After a good night with drinks and fun we started of with the second day. A keynote about google v8, their java script engine. Hmm, not my thing. It does look incredibly fast by the way. So as a user I am interested. The next presentation is what this blog post is about, Failure comes in flavors. The other presentations I attended about RIA’s were not very interesting and based on the feedback, I did not miss anything by not attending any of the last presentations.
More about the good news, the extra long presentation (two sessions) about Failures in Java was very interesting. I got a lot of ideas out of it. If you continue reading, I’ll share some of these ideas.
The presentation was by Michael T Nygard. The first thing he introduced was a new term: FOM, meaning Failure Oriented Mindset. He was talking about the biggest part of application brake downs. Most of them (around 96%) are due to application problems. After having seen a lot of these problems he could categorize the problems. It all boils down to the difference between feature complete and production ready.
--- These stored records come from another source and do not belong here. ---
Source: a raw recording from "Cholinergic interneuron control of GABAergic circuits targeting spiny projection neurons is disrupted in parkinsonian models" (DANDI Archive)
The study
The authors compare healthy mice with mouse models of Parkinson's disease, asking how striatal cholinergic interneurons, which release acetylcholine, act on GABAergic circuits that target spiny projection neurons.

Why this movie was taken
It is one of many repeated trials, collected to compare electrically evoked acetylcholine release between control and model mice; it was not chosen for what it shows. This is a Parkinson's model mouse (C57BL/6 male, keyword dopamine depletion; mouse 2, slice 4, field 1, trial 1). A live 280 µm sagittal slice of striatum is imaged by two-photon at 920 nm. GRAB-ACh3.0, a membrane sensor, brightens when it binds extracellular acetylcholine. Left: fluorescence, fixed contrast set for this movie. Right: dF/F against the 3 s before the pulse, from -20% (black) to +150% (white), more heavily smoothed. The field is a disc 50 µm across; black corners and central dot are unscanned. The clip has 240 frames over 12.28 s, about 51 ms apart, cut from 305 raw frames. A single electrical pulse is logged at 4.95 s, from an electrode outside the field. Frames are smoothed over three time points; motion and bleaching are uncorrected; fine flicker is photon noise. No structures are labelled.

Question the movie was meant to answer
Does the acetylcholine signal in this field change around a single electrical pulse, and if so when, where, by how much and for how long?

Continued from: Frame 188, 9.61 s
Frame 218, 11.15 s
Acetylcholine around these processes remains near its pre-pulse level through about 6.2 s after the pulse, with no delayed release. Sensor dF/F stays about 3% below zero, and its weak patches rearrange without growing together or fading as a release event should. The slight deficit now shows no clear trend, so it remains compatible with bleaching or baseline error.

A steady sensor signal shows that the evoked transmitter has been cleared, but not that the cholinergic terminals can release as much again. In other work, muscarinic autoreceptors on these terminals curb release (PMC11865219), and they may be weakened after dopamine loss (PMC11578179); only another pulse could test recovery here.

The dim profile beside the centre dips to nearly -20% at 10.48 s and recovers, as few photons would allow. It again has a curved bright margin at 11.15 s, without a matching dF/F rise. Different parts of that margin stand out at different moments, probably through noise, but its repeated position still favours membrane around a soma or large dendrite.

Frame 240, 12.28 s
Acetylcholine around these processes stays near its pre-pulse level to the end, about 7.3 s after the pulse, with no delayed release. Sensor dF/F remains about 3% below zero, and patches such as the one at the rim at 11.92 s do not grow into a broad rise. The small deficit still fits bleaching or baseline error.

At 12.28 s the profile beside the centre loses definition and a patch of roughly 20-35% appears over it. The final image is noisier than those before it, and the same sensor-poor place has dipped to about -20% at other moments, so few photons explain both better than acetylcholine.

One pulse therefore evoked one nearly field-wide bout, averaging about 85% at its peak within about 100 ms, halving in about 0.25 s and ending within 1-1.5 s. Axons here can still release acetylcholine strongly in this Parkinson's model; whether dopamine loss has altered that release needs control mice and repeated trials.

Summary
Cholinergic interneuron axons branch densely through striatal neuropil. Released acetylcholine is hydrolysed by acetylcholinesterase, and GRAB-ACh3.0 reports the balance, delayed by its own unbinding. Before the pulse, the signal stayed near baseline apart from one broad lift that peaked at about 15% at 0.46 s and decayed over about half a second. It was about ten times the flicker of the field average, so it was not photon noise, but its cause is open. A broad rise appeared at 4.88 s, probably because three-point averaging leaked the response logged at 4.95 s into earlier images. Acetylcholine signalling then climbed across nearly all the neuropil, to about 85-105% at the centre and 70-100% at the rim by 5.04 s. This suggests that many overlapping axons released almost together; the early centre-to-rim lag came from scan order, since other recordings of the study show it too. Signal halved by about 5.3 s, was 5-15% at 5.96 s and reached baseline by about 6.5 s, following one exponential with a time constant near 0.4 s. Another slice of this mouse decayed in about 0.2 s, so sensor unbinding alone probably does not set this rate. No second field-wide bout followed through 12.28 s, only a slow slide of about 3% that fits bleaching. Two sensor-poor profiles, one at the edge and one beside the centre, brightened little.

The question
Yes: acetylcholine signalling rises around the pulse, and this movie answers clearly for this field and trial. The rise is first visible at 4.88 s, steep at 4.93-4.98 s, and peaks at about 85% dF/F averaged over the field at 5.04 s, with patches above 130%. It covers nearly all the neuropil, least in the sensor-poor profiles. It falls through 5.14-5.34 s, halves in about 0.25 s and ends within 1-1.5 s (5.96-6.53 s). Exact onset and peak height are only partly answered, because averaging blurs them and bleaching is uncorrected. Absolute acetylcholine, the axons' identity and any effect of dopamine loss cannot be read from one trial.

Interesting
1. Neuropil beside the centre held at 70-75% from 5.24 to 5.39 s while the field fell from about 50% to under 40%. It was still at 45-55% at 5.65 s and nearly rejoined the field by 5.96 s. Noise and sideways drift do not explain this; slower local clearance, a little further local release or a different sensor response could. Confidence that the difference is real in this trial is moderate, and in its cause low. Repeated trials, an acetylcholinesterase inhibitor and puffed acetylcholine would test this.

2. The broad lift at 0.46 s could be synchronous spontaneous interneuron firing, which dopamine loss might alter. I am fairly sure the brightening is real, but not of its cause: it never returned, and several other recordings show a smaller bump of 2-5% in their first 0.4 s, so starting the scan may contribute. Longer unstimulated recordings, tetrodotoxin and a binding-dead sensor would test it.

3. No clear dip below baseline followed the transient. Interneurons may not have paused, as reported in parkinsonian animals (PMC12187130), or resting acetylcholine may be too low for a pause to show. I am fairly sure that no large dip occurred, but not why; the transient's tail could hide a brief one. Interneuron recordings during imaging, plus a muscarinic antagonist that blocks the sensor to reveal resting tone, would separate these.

Usually we test for things that we expect to happen and if you are doing a good job you are also testing things that might go wrong. We never test for things we do not know. There are two things that you can do. First of all make your special Test Harness that does simulate these very strange things and throw them at your application. Concentrate on the integration points with other applications. Michael calls this the Test Harness. To me a more important thing is the fail gracefully. Of course fail as fast as possible but do it gracefully. Try to take down just a part of the application. Just make it fail fast and not come into some kind of vicious circle.
Good example is a not responding website, users tend to keep pushing the button because the website does not seem to be responding. Usually the website is just very busy trying to respond (due to various reasons). Making more requests does not help the system to get out of this state.
Another nice example is a horizontally scaled application. If one server gets to busy and breaks down, all traffic will be transferred to the other servers. Now the other servers take the burden and will be more busy. One after one they will fail and your whole cluster will break down.
A lot of these problems are related to sessions being created for any type of user. Try not to use sessions if you do not need them. Like I said before, the integration points with other applications result in problems often.
So, what is there to do? Well there are a few words: timeouts, a-synchronous and Circuit breaker. The first two are pretty obvious, the third maybe not. So let’s focus on that on for now.
Let me stress that this might have another name, but this is what I got out of it. What does it do? It is a mechanism for failing gracefully but fast. Imagine you have an integration point with a web service. Suddenly the web service changes it’s contract and you did not know. Your integration gives an error and every call that does need this service takes a long time and comes to the conclusion it does not work. A circuit breaker would be a sort of wrapper for the integration point. It passes the request and does not do a lot when everything goes well. Now the contract has changed and within a very short amount of time three calls are erroneous. Then the circuit breaker steps in. He cuts the connection and immediately throws an exception to the client. Now you can implement logic in the circuit breaker that waits for 5 minutes and try it with 1 client again. If it fails the connection keeps being closed, if it goes well, the connection is opened again.
In case of the mentioned example we might need a new deployment to actually overcome the problem. But what if the service was not very responsive due to heavy load. The circuit breaker could use time outs and track the amount of time outs taking place. That way you can help the called web service to recover and in the end start using it again without interference of an administrator.
It was a very interesting talk and I think there will be more info on this blog the coming weeks.
The night was shorter and with less drinks than the other two. So I am ready for day three and the drive back.